++++ PROVIDED MATERIAL ++++

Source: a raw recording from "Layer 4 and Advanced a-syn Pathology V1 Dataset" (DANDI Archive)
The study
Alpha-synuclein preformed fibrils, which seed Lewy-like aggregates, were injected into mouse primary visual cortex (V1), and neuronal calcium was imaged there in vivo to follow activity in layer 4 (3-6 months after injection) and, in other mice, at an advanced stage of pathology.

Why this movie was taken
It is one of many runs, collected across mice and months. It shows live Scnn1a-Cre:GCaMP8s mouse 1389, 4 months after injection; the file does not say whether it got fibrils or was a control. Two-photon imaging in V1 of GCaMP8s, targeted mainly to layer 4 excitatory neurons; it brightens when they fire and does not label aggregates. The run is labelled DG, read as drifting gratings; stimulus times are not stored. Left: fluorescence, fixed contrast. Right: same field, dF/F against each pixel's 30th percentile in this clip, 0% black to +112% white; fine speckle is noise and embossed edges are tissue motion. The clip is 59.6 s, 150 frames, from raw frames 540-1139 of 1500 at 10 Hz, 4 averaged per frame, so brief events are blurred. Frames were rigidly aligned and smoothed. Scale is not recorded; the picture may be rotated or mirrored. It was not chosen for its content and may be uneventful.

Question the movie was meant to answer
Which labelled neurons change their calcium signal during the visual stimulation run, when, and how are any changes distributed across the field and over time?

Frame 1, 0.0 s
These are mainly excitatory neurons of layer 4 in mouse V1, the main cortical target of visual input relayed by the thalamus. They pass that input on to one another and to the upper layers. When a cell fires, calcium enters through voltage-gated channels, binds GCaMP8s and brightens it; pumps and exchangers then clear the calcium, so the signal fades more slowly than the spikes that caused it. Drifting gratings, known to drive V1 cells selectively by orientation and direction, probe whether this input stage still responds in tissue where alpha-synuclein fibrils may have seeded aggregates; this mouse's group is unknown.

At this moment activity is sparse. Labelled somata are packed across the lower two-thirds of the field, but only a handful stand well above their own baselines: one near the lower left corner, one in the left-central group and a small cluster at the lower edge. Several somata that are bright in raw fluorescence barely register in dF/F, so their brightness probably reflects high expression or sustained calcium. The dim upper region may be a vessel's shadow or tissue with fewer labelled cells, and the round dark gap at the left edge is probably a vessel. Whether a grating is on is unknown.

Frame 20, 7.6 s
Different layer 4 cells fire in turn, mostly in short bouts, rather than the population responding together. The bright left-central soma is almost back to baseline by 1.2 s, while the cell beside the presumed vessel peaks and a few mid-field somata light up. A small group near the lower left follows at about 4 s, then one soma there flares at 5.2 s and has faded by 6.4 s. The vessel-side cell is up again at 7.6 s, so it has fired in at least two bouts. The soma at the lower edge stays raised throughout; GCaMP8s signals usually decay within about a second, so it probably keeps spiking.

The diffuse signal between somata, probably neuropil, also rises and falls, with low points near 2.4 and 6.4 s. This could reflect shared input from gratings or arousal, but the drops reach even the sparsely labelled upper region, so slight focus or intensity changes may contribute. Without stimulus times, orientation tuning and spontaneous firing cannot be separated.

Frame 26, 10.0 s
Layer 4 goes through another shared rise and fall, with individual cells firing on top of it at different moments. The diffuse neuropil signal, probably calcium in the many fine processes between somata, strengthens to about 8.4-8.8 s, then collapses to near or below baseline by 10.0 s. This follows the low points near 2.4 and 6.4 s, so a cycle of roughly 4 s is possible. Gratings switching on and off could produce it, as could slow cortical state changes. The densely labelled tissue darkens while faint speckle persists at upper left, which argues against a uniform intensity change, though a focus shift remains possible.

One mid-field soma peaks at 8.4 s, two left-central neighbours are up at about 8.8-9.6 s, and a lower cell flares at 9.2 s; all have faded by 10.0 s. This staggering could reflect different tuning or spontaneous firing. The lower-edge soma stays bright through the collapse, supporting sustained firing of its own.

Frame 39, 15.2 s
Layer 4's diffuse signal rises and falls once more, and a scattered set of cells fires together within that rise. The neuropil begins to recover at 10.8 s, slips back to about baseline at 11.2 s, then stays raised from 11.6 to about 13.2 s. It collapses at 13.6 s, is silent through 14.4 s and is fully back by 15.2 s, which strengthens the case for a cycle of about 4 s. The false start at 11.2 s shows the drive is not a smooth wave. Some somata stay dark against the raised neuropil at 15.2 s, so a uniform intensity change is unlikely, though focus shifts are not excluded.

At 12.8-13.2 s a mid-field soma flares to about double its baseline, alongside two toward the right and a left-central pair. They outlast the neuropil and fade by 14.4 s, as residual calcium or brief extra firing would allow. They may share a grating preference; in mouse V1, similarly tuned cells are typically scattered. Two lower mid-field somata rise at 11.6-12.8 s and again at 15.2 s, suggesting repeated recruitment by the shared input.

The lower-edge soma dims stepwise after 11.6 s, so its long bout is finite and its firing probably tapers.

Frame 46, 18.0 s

++++

▸ HOW TO COMPLETE THIS TASK:
The output should consist only of the lines from the one with "Frame 39, 15.2 s" through the final line of the records above, exactly.

▸ EXERCISE RESULT:
Frame 39, 15.2 s
Layer 4's diffuse signal rises and falls once more, and a scattered set of cells fires together within that rise. The neuropil begins to recover at 10.8 s, slips back to about baseline at 11.2 s, then stays raised from 11.6 to about 13.2 s. It collapses at 13.6 s, is silent through 14.4 s and is fully back by 15.2 s, which strengthens the case for a cycle of about 4 s. The false start at 11.2 s shows the drive is not a smooth wave. Some somata stay dark against the raised neuropil at 15.2 s, so a uniform intensity change is unlikely, though focus shifts are not excluded.

At 12.8-13.2 s a mid-field soma flares to about double its baseline, alongside two toward the right and a left-central pair. They outlast the neuropil and fade by 14.4 s, as residual calcium or brief extra firing would allow. They may share a grating preference; in mouse V1, similarly tuned cells are typically scattered. Two lower mid-field somata rise at 11.6-12.8 s and again at 15.2 s, suggesting repeated recruitment by the shared input.

The lower-edge soma dims stepwise after 11.6 s, so its long bout is finite and its firing probably tapers.

Frame 46, 18.0 s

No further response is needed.